After three years of an English degree, the last thing I want to be reading right now is anything too heavy, intellectually challenging, dense, with difficult concepts, tackling religion or you know, terrorism or something. What I needed after my final year was something light, with twists and turns, affairs and scandals but ultimately not have me scratching my head. Or be too difficult I want to give up. Or be boring.
The Art of Baking Blind is just this. As a baker and Mary Berry enthusiast, I cannot rave about this novel enough. The basic premise is a competition. A baking competition nonetheless: The Search for the New Mrs Eaden (Mrs Eaden being, in my head, basically Mary Berry). Cue five amateur bakers entering this competition, all with their own emotional baggage and with their own turbulent reasons for entering. Bereavement, unfulfilling lives, loneliness, poverty… you name it there’s a slightly depressing reason for each competitor entering.
To be honest, I’m always pretty damning of ‘shit lit’. You know, holiday reads - that kind of vibe. I get bored of it, I find it slow and poorly written and generally…pretty stupid. Which is mean of me, but honest. And I have to say, when this book was leant to me whilst I was on work experience at Hodder and Stoughton, under the premise of ‘oh, if you like baking, you should read this’, I was a bit… well… dubious.
I eat my words. And take all those feelings back.
Sarah Vaughan creates well rounded, troubled, yet truly ‘human’ and ‘relatable’ characters in her novel. By telling the narrative through varying character’s points of view – even through the writing and posthumous narrative of Kathleen Eaden herself – you get to know the characters in depth and really associate with them. I loved them all in their own way, and found myself championing certain characters to win, or getting infuriated with them when they dropped sponges or messed up their choux pastry.
Okay, it is a bit pithy. But that’s part and parcel of baking is it not? The Great British Bake Off is my favourite TV programme, but it’s the epitome of pithy.
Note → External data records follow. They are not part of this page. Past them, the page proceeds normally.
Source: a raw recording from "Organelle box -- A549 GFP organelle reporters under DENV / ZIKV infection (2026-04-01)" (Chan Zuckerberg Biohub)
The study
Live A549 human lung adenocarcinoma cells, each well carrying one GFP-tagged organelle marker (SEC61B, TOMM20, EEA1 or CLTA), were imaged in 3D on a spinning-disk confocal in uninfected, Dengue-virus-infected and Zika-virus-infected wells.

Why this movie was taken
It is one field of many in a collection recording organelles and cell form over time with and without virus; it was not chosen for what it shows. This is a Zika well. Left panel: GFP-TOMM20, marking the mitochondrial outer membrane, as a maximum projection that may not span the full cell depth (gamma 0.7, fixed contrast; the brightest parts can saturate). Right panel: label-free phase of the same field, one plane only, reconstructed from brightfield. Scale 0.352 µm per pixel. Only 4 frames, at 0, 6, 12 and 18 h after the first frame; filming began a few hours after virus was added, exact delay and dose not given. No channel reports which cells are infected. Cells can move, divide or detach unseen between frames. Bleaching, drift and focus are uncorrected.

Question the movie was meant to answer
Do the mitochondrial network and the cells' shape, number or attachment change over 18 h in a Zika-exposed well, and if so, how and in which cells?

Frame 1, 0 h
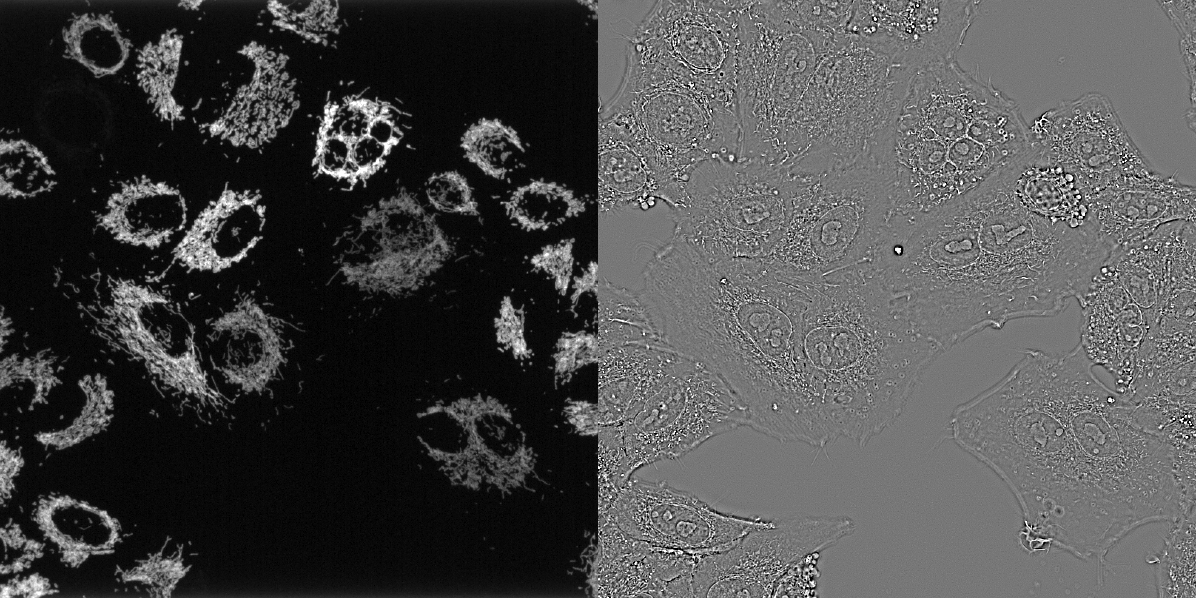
These A549 lung epithelial cells keep their mitochondria as a dynamic network, which fusion (mitofusins, OPA1) and DRP1-driven fission constantly remodel while motors carry the organelles along microtubules. GFP-TOMM20, a receptor subunit of the outer-membrane import complex, outlines that network but does not report membrane potential or respiration. Zika replicates on remodelled ER, which contacts mitochondria, and in other work flaviviruses have either fragmented or elongated mitochondria depending on virus and cell type (discussed in PMC7785723). The well therefore tests whether network form, and then spreading and adhesion, shift as infection proceeds.

At this first time point most cells look well attached: they are flat, with thin broad lamellae, intact nuclei and prominent nucleoli, in patches bordering open substrate. Their mitochondria gather around the nucleus, leaving much of the outer cytoplasm sparse. Neighbours already differ: some hold long, aligned filaments reaching outward, others densely packed short tubules. TOMM20 brightness also varies, probably from unequal reporter expression; one large-nucleus cell at upper left is almost unlabelled, so its mitochondria are barely readable. One bright cell wraps mitochondria around several nuclei or nuclear lobes. One compact, granular cell is poorly spread but keeps a small, intact mitochondrial ring; stress, weak attachment or recent division all fit. Virus was added hours earlier, so this is not a pre-infection baseline, and neither oddity can be assigned to Zika: multinucleate and compact granular cells also occur in this study's uninfected wells or in uninfected cancer lines generally.

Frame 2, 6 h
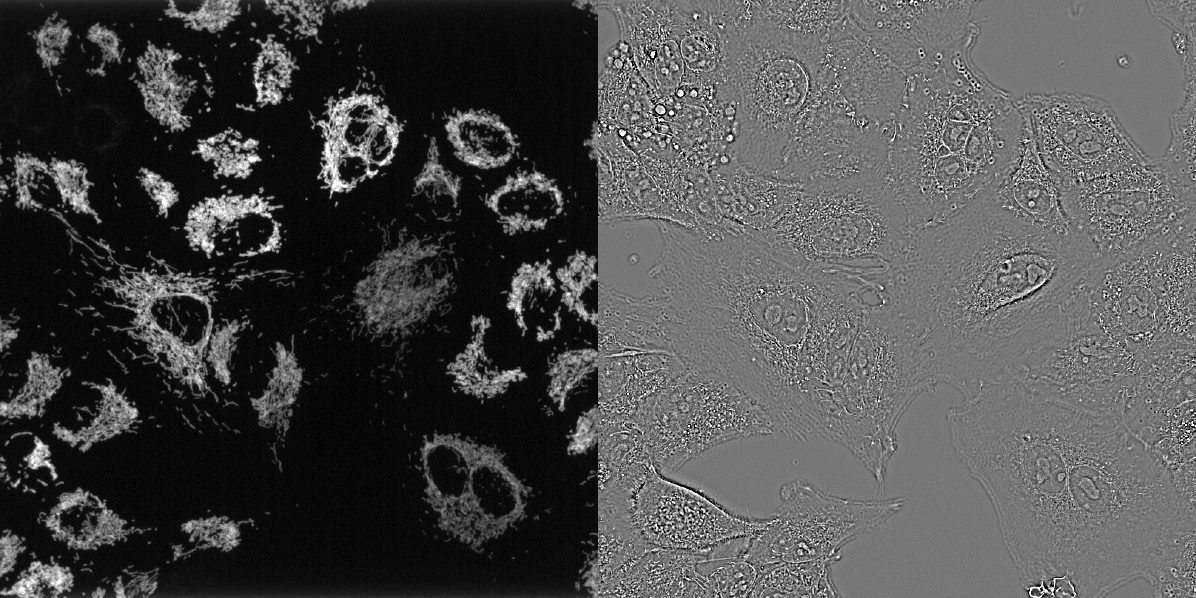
The patch stays attached, divides and remodels without converging on one mitochondrial form. The long-filament cell extends its network further, sending thin tubules into its lamella, probably along microtubules. Its neighbour has probably divided: where one mitochondrial ring surrounded one nucleus, two narrow nuclei now lie side by side, each with a mitochondrial mass on its outer flank. Another cell at upper left has probably divided too, its single ring replaced by two smaller masses beside two nuclei. Cells in this Zika-exposed well are therefore still completing the cell cycle. Just above the long-filament cell, mitochondria form short, thick, clumped pieces, while the multinucleate cell keeps long filaments and its nuclei. The broad binucleate cell now encloses both nuclei in tighter mitochondrial rings. Spreading and migration have partly closed the central gap.

The compact granular cell has flattened into a tapered cell with a small, spiky network, so it was not lost from the substrate.

The clearest possible stress is in the upper-left cluster, where large round refractile bodies, only a few before, have multiplied. They sit mainly in cells whose TOMM20 reporter is barely detectable, so this field cannot say what the mitochondria around them are doing; the small masses nearby belong to other cells. The bodies could be vacuoles or lipid droplets; Zika can drive ER-derived vacuolation in other cells (reviewed in PMC6971992), but without an infection marker this remains a guess.

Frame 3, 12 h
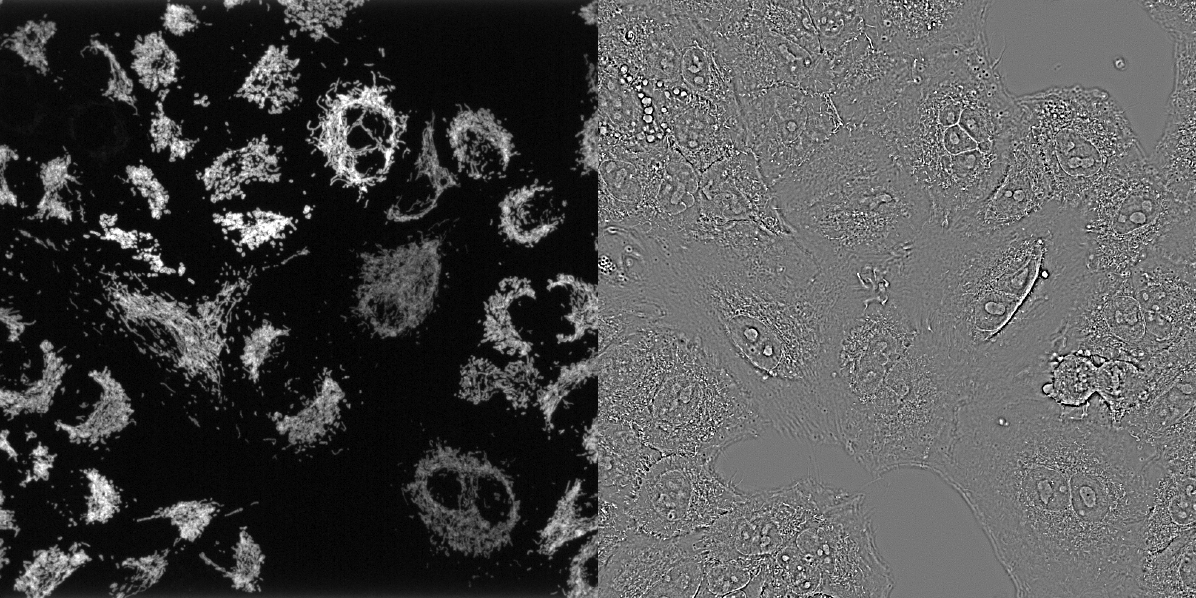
Mitochondrial form is now diverging more sharply between neighbours. In a group of upper-central cells, short tubules have given way to separate, swollen-looking beads, many with TOMM20 outlining a hollow centre. This suggests that fission is outpacing fusion, probably with swelling or curling into small rings. Such beads are not a signature of infection: some cells in an uninfected well of this study look much the same at this hour, so stress, Zika or ordinary variation could each explain them. The long-filament cell still holds tubules, although its ring around the nucleus has become oblique bundles with more loose pieces, and the multinucleate cell also keeps long strands. Fragmentation is therefore local rather than field-wide.

Most cells remain spread, and the left and lower gaps have narrowed. On the right, one previously flat cell is in late division: it has rounded into two lobes joined at a cleavage furrow, and its mitochondria, now short scattered pieces, are shared between both lobes. Fission during mitosis normally breaks up the network so that each daughter inherits part of it, so fragmentation here reflects division rather than injury.

The refractile bodies in the upper-left cluster persist and have gathered along the border between two barely labelled cells, without spreading to their brighter neighbours.

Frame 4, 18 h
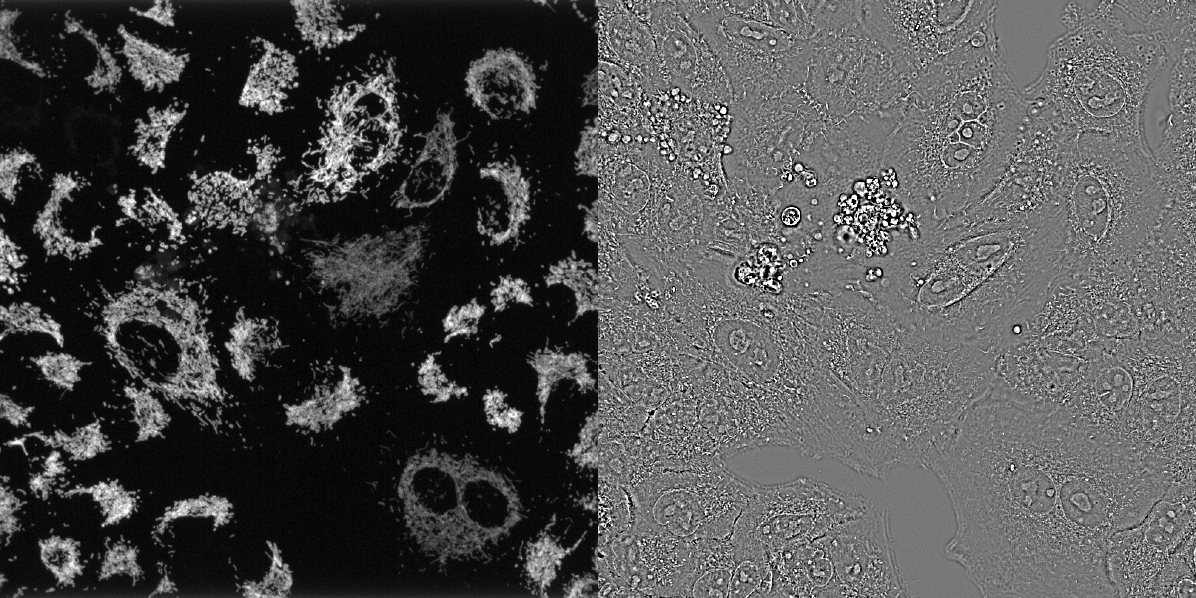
Cell death has now appeared, in the neighbourhood where mitochondria were most fragmented. Two clusters of refractile, blebbed bodies sit among the upper-central cells, close to where two bright, beaded networks have been lost; blurred TOMM20 masses, haze and scattered fragments remain, and one detached round body encloses a knot of bright mitochondria. These look like apoptotic remains, and those two cells probably died, though the 6 h gap hides the sequence. Fragmentation often accompanies apoptosis, but Zika, another stress or ordinary turnover could be the trigger.

Beading was not uniformly fatal: other cells in this group survive with short, less swollen pieces. The long-filament cell has reorganised around a clear nuclear oval, with shorter tubules and less reach, while the multinucleate and binucleate cells persist.

On the right, the furrowed cell has finished dividing: flat cells with compact mitochondrial masses and intact nuclei lie in its place. At upper left the refractile bodies have spread across more of the barely labelled cells, which stay flat and attached, so their build-up has not so far led to detachment. Elsewhere cells stay attached and keep closing gaps.

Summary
A549 cells keep their mitochondria as a network set by the balance of fusion and fission and by transport along microtubules. GFP-TOMM20 reports the form of that network, not its function. At 0 h most cells were flat and attached, and neighbours already ranged from long filaments to packed short tubules. By 6 h the long-filament cell had extended tubules into its lamella, cells just above it held short clumps, and at least two cells had probably divided. At 12 h mitochondria in that upper-central group were bright, swollen-looking beads, many apparently hollow, suggesting that fission outpaced fusion, probably with swelling or curling; on the right a cell was caught in late division, its mitochondria shared between both lobes. By 18 h two of the beaded networks had been replaced by blurred masses and fragments beside blebbed remains, so probably two cells had died. The multinucleate and lower-right binucleate cells kept networks and stayed attached. Meanwhile spreading, migration and division shrank the open substrate from roughly a fifth of the field to less than a tenth, so the population kept growing around a local loss.

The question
The movie answers this partly. Mitochondria change in some cells: beading in the upper-central group is clearest at 12 h, and probable death follows there at 18 h. The long-filament cell extends at 6 h, bundles at 12 h and has shorter tubules at 18 h. Most cells stay attached throughout. Cell number probably rises despite the deaths, although migration and cells crossing the field edge prevent a firm count. Whether Zika caused any of this cannot be answered: no channel identifies infected cells, and the first frame is not pre-infection. Comparison fields argue for caution. Two fields of an uninfected well also filled their gaps, divided and held cells with hollow mitochondrial beads. Large blebbed remains like these did not appear in them, nor in three other Zika fields, so the deaths are a local event here rather than a consistent effect. In other work, A549 layers given enough Zika began to round and loosen about 24 h after infection (PMC9431523), so these deaths are not too early to be viral, but the general rounding is absent. The 6 h spacing also hides most individual divisions and deaths.

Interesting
1. Beading seems to precede shape collapse: at 12 h the cells in this group still look spread, yet blebbed remains lie there at 18 h. Because some neighbours survived, and uninfected cells show similar beads without death nearby, beading alone is probably a reversible or ordinary state that does not commit a cell to die. Confidence is moderate for the order, low for any causal link. Faster imaging with membrane-potential and caspase reporters, then viral antigen staining, would test this; matching death to TOMM20 level would check reporter toxicity.

2. Many mitochondrial masses form compact caps on one side of the nucleus, and neighbouring cells often carry mirror-image caps. Caps are present at 0 h and in uninfected wells, so virus is not needed. Some mirror pairs are probably recent daughters, whose mitochondria were parted at division; crowding or cell polarity could maintain the rest. Confidence is moderate for the pattern, low for the cause. Centrosome and ER labels with frequent imaging through division would separate these.

3. Refractile bodies at upper left multiply by 6 h, persist at 12 h and spread further by 18 h, mainly in cells with almost no visible reporter. They could be lipid droplets, vacuoles or debris, and low TOMM20 expression may be a coincidence or mark a distinct cell state. Confidence is high for the build-up, low for identity. Lipid and endolysosomal dyes with phase z-stacks, and an untagged mitochondrial dye, would settle this.

The dramatic catastrophes are so middle class, but that’s why we all love it, no? I mean there’s nothing more middle class really than watching people bake various different breads for an hour is there? Unless you actually pop out to John Lewis, and buy a new sofa and state of the art TV to watch it on.
Reading The Art of Baking Blind was like my guilty pleasure that is watching Bake Off. Be it in the bath, before bed, on a rainy Sunday, or my commute, I could just pick up this book and share my love of baking with these strangers, but also become involved in their lives. The fact I did genuinely feel so involved is pure commendation to Vaughan’s writing.
I could rave about this book all day. I read it from front to cover in less than a week and would recommend it to pretty much everyone. If you’ve ever baked a cake, buy it. If you’ve ever watched an episode of Bake Off and enjoyed it, buy it. If you like chick lit about rocky marriages, unruly children and deep dark secrets, buy it. Basically, just buy it. And read it. And I promise you, you’ll love it.